The city will not maintain the swale between houses in Bretton Ridge. The closest they will come to any kind of maintenance is to assist homeowners in finding backyard drains. The rest is up to you and the neighbors in your area to maintain. This is tricky, as so many of the natural swale areas have been built up, covered over, or fenced in around Bretton Ridge. When the development was built, between each back yard was a 3 foot ‘easement’ where utility lines like tv or internet were run. In many places these boxes still exist and are serviceable by internet companies. 

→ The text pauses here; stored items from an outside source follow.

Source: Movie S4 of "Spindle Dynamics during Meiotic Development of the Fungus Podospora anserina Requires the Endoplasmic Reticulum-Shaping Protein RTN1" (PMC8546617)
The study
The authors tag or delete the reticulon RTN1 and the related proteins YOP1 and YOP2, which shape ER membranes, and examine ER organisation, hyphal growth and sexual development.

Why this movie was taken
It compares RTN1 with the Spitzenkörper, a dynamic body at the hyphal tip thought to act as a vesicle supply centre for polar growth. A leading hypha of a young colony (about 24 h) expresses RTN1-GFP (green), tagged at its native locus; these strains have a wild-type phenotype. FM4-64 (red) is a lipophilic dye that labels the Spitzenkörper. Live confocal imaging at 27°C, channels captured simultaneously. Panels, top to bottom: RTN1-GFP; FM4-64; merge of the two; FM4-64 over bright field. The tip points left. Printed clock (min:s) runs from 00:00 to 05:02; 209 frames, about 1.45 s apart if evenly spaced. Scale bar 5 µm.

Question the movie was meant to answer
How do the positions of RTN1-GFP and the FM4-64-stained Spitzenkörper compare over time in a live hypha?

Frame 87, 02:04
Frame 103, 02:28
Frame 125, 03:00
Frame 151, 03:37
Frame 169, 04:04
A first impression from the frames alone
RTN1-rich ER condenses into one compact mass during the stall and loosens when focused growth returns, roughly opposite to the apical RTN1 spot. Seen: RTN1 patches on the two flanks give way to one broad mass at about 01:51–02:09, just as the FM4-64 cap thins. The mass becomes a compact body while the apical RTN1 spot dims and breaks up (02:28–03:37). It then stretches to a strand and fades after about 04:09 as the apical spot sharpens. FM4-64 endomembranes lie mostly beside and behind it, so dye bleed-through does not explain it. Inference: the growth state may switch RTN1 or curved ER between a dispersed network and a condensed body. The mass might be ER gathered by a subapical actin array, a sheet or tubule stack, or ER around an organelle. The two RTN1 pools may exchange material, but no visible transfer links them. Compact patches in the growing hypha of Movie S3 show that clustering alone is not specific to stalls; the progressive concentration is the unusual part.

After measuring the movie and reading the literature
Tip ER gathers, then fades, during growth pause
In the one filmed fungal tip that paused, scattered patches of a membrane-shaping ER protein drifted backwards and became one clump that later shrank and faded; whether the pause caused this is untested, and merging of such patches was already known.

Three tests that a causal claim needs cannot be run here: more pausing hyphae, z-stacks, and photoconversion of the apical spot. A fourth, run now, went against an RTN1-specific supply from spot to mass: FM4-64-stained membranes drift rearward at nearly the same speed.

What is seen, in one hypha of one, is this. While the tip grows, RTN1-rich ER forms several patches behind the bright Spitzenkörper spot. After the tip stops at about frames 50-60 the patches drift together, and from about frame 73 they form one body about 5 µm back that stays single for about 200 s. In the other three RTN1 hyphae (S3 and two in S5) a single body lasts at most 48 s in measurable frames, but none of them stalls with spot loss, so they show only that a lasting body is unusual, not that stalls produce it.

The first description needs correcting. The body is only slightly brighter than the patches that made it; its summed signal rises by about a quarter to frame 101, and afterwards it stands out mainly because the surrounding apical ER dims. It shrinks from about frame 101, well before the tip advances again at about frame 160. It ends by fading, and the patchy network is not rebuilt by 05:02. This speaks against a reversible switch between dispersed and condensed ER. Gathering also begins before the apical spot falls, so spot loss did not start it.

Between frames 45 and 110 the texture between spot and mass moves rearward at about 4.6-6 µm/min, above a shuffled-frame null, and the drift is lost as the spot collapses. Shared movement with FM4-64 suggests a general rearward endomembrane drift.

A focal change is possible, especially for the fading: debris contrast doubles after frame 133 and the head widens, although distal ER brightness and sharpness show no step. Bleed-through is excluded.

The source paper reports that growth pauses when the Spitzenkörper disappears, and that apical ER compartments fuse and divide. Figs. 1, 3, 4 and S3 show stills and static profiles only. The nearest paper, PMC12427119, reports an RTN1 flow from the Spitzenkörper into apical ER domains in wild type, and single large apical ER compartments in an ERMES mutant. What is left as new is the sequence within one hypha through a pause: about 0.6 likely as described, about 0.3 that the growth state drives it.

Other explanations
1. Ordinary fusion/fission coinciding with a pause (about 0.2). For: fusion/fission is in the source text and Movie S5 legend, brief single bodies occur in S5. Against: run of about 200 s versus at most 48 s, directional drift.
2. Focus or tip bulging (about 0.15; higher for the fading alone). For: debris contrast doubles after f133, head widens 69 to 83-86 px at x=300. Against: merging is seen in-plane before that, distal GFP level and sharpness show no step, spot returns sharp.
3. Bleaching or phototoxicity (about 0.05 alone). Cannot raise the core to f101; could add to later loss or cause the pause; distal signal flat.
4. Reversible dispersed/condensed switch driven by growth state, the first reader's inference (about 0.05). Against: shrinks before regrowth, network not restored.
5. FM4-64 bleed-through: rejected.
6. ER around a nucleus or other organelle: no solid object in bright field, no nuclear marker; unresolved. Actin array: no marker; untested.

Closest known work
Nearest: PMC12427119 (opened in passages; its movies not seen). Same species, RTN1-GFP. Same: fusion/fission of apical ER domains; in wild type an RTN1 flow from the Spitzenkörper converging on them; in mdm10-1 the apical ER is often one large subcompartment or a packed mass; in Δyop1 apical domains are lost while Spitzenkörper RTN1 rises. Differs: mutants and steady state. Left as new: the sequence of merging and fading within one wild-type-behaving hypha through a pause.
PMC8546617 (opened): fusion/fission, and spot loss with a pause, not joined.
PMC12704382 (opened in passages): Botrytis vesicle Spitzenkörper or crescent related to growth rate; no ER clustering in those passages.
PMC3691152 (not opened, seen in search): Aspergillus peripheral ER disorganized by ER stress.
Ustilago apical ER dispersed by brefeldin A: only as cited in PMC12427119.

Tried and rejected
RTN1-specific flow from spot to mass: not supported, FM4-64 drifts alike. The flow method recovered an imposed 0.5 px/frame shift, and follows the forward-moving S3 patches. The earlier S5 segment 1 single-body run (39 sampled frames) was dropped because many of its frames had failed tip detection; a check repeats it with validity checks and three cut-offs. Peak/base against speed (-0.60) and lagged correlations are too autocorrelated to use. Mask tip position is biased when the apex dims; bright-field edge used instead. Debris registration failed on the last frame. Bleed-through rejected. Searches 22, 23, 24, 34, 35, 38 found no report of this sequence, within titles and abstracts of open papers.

Ultimately, the swale, sometimes referred to as an easement (though it is not actually an easement), is the responsibility of the homeowners. In the ‘best case’ scenario, you ‘should’ be able to see from one end of the street to the other down the swale between yards. Now, this is rarely the case due to fences, trees, brush, or other obstructions placed directly on or through the property line. Homeowners who experience backyard flooding or drainage issues should try to coordinate with their neighbors to make sure that water is able to flow toward the common drain found on the maps above, and the passage to that drain is free of major obstacles like trees, dramatic grade changes, patios, sheds or similar. Again, this is a really tough problem to solve, especially when it comes to working with neighbors you don’t know or don’t get along with. 

This is a difficult problem to remedy, and may not be possible to ‘fix’ in certain areas of the neighborhood. It can be said, however, that it is definitively a problem that resides with the homeowner and neighbors and not with the city or HOA.